Cerré la puerta de golpe y me quedé mirando cómo el vehículo se alejaba por el camino de grava.

Di media vuelta y entré.

Mientras caminaba hacia la clase del profesor Tetrikus, mis pasos resonaban por todos los pasillos. Pensé que tal vez me encontraría con el señor Toggle, pero no lo vi. Seguramente estaría en su gigantesco taller, enfrascado en otro de sus increíbles inventos.

Al pasar junto a las aulas, volví a oír el habitual estruendo de muchos pianos sonando a la vez. A través de las ventanillas redondas se veía a los profesores, sonrientes, moviendo las manos y meneando la cabeza al compás de la música que tocaban los alumnos.

Al doblar una esquina e introducirme en otro de aquellos interminables corredores, un extraño pensamiento cruzó mi mente. De repente, me percaté de que durante todo aquel tiempo no había visto a ningún estudiante por los pasillos. Ni tan siquiera uno.

De pronto, una voz interrumpió mis pensamientos:

—¿Cómo estás hoy, Jerry?

Era el profesor Tetrikus. Me esperaba en la puerta del aula, sonriente.

—Bien… —respondí entrando con él.

El profesor llevaba unos pantalones anchos de color gris y unos tirantes de un color rojo chillón sobre una camisa blanca. Parecía que no se hubiera peinado en varias semanas. Me indicó que me sentara en la banqueta.

Me senté e, inquieto, apoyé las manos sobre las piernas. Quería hablar con él antes de empezar la clase.

—Mm…, profesor Tetrikus…

Se acercó a mí.

—Sí, ¿decías? —Me miró con aire interrogante.

—Bueno… Quería decirle… que hoy será mi último día —dije tímidamente—. Mm… He decidido dejar las clases.

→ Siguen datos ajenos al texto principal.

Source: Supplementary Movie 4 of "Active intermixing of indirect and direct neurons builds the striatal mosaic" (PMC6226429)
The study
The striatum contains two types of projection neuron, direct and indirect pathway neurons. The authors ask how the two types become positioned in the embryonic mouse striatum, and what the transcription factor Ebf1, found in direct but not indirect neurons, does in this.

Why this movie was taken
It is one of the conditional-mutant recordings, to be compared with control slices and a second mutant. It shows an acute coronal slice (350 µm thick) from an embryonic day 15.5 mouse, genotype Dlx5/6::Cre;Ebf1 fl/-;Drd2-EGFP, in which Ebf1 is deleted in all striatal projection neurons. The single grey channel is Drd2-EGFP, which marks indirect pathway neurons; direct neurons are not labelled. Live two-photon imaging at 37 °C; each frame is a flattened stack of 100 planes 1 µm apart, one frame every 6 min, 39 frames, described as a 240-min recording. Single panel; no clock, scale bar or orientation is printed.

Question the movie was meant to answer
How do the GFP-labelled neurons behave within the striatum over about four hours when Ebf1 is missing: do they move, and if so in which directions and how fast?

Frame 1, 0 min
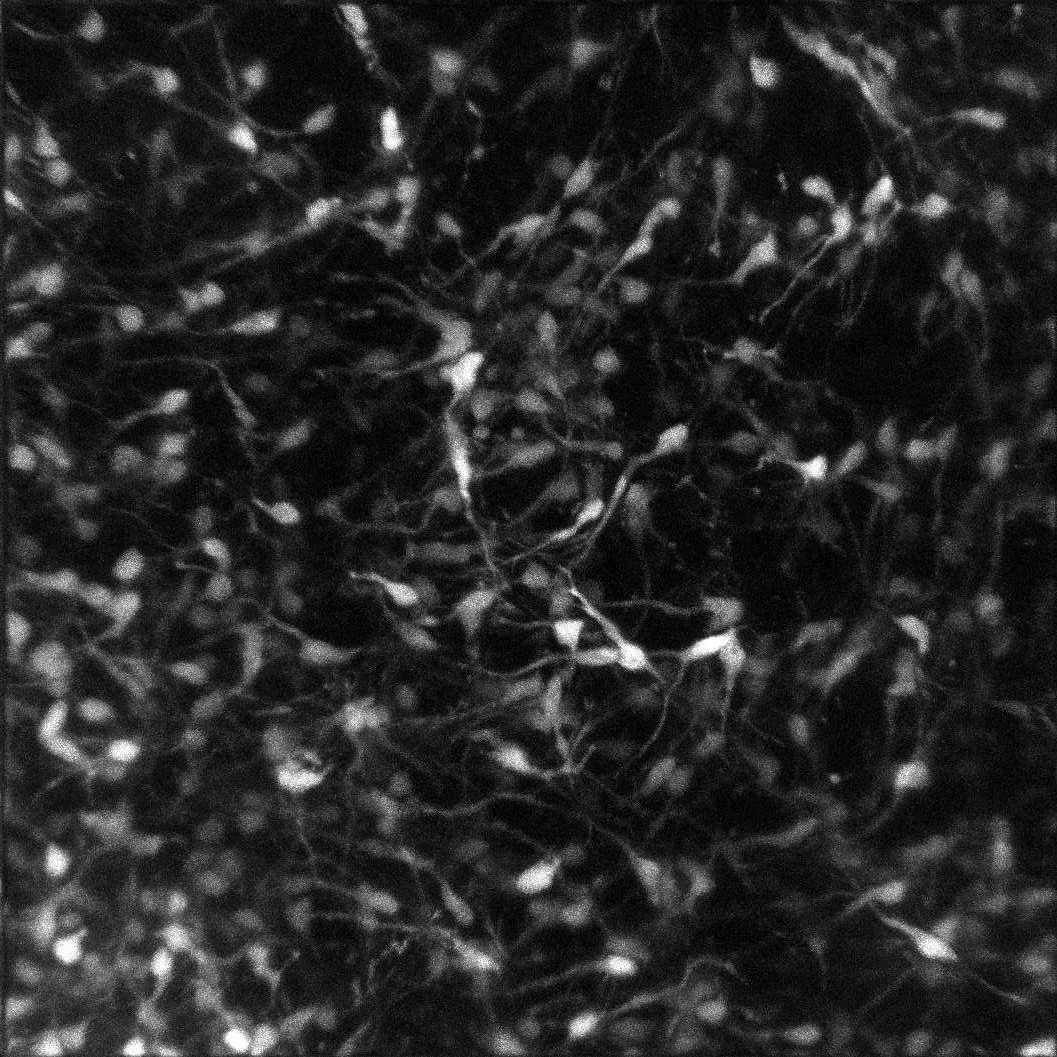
This is embryonic striatum, where two kinds of projection neuron are still sorting into position. Both arise from progenitors in the lateral ganglionic eminence and migrate out into the mantle, typically by extending a leading process and then pulling the nucleus and soma forward in steps. The Drd2-EGFP reporter shows indirect pathway neurons; direct pathway neurons are present but unlabelled, and probably occupy much of the dark space along with axon bundles and vessels. Because Ebf1 normally acts in direct neurons, any change in how the labelled cells move would most simply be an indirect effect of altered direct-neuron neighbours. That is the logic of the test, and it needs the control slices to be judged.

At the start, the labelled neurons are dispersed through the tissue, more crowded in one corner, with no sharp border. Many have the look of migrating cells: teardrop or spindle somata drawn into one or two long processes, some forked at the tip. Others look rounded, perhaps because their processes are dim or run in depth, which the projection flattens. The processes point in many directions rather than along one shared axis, suggesting that any migration here is multidirectional. Shape alone cannot show who is moving; a process could also be an early axon or dendrite.

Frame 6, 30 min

Su sonrisa desapareció y me agarró por la muñeca.

—¡No! —exclamó, y añadió con un gruñido amenazador—: Tú no te vas de aquí, Jerry.

—¿Qué? —grité.

Me apretó la muñeca con más fuerza. Empezaba a hacerme daño.

—¿Abandonar las clases? —exclamó—. ¡No con esas manos, pequeño!

Su cara me pareció diabólica.

—¡No puedes dejarlo, Jerry! ¡Necesito tus maravillosas manos!